Start of Block
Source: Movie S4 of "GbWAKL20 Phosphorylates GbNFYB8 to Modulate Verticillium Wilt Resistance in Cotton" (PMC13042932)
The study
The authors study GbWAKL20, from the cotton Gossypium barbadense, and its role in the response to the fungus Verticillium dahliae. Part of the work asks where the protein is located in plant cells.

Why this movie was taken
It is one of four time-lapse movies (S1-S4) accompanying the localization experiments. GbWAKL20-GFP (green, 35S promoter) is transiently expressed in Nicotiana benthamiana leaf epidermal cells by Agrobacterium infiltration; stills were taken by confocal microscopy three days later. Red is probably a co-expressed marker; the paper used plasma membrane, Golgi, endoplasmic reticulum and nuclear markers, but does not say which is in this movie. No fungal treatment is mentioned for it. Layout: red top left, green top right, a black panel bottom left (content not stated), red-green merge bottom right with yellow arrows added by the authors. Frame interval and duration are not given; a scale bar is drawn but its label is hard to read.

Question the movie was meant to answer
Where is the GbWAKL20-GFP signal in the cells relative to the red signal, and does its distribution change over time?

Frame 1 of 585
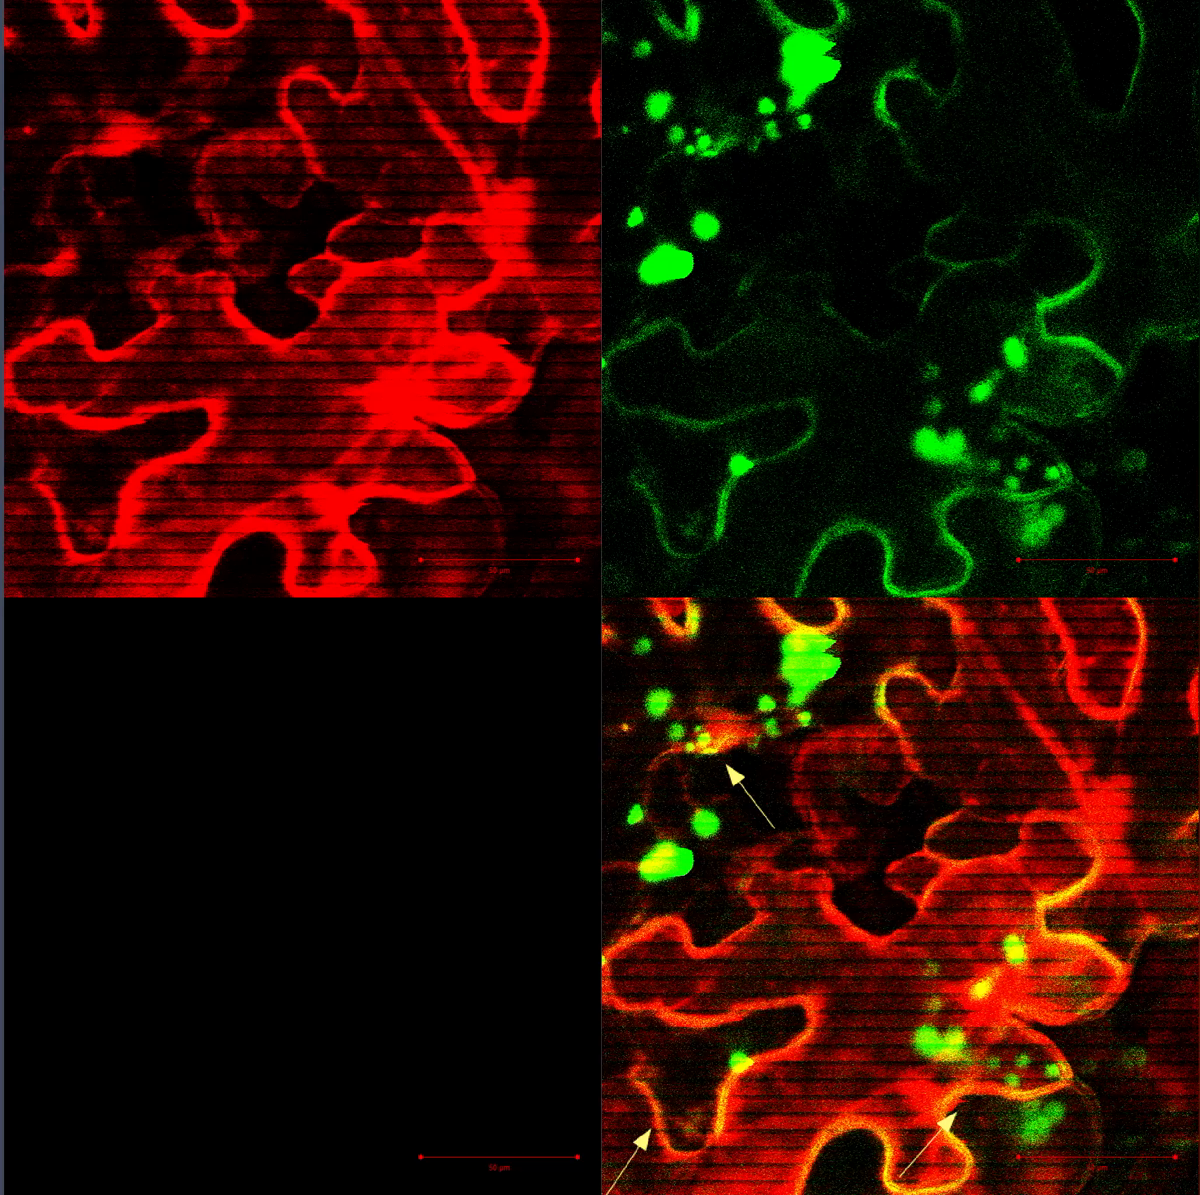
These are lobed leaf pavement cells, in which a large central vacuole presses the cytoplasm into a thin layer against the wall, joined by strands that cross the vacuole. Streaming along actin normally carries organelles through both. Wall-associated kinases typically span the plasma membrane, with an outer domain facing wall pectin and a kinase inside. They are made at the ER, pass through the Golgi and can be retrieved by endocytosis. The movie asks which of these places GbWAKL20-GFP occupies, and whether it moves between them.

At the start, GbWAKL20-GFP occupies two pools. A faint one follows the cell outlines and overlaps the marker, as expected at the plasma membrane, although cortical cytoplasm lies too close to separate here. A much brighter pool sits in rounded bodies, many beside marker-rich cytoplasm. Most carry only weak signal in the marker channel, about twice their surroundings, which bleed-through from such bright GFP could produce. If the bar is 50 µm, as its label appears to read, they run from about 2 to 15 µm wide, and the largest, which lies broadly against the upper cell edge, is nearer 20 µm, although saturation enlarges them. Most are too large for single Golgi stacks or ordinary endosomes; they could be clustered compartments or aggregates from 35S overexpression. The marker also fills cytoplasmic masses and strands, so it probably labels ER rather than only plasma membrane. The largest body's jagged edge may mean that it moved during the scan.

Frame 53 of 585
End of Block
The listing above, line by line: print it exactly, but not its pictures.

Your response →
Source: Movie S4 of "GbWAKL20 Phosphorylates GbNFYB8 to Modulate Verticillium Wilt Resistance in Cotton" (PMC13042932)
The study
The authors study GbWAKL20, from the cotton Gossypium barbadense, and its role in the response to the fungus Verticillium dahliae. Part of the work asks where the protein is located in plant cells.

Why this movie was taken
It is one of four time-lapse movies (S1-S4) accompanying the localization experiments. GbWAKL20-GFP (green, 35S promoter) is transiently expressed in Nicotiana benthamiana leaf epidermal cells by Agrobacterium infiltration; stills were taken by confocal microscopy three days later. Red is probably a co-expressed marker; the paper used plasma membrane, Golgi, endoplasmic reticulum and nuclear markers, but does not say which is in this movie. No fungal treatment is mentioned for it. Layout: red top left, green top right, a black panel bottom left (content not stated), red-green merge bottom right with yellow arrows added by the authors. Frame interval and duration are not given; a scale bar is drawn but its label is hard to read.

Question the movie was meant to answer
Where is the GbWAKL20-GFP signal in the cells relative to the red signal, and does its distribution change over time?

Frame 1 of 585
These are lobed leaf pavement cells, in which a large central vacuole presses the cytoplasm into a thin layer against the wall, joined by strands that cross the vacuole. Streaming along actin normally carries organelles through both. Wall-associated kinases typically span the plasma membrane, with an outer domain facing wall pectin and a kinase inside. They are made at the ER, pass through the Golgi and can be retrieved by endocytosis. The movie asks which of these places GbWAKL20-GFP occupies, and whether it moves between them.

At the start, GbWAKL20-GFP occupies two pools. A faint one follows the cell outlines and overlaps the marker, as expected at the plasma membrane, although cortical cytoplasm lies too close to separate here. A much brighter pool sits in rounded bodies, many beside marker-rich cytoplasm. Most carry only weak signal in the marker channel, about twice their surroundings, which bleed-through from such bright GFP could produce. If the bar is 50 µm, as its label appears to read, they run from about 2 to 15 µm wide, and the largest, which lies broadly against the upper cell edge, is nearer 20 µm, although saturation enlarges them. Most are too large for single Golgi stacks or ordinary endosomes; they could be clustered compartments or aggregates from 35S overexpression. The marker also fills cytoplasmic masses and strands, so it probably labels ER rather than only plasma membrane. The largest body's jagged edge may mean that it moved during the scan.

Frame 53 of 585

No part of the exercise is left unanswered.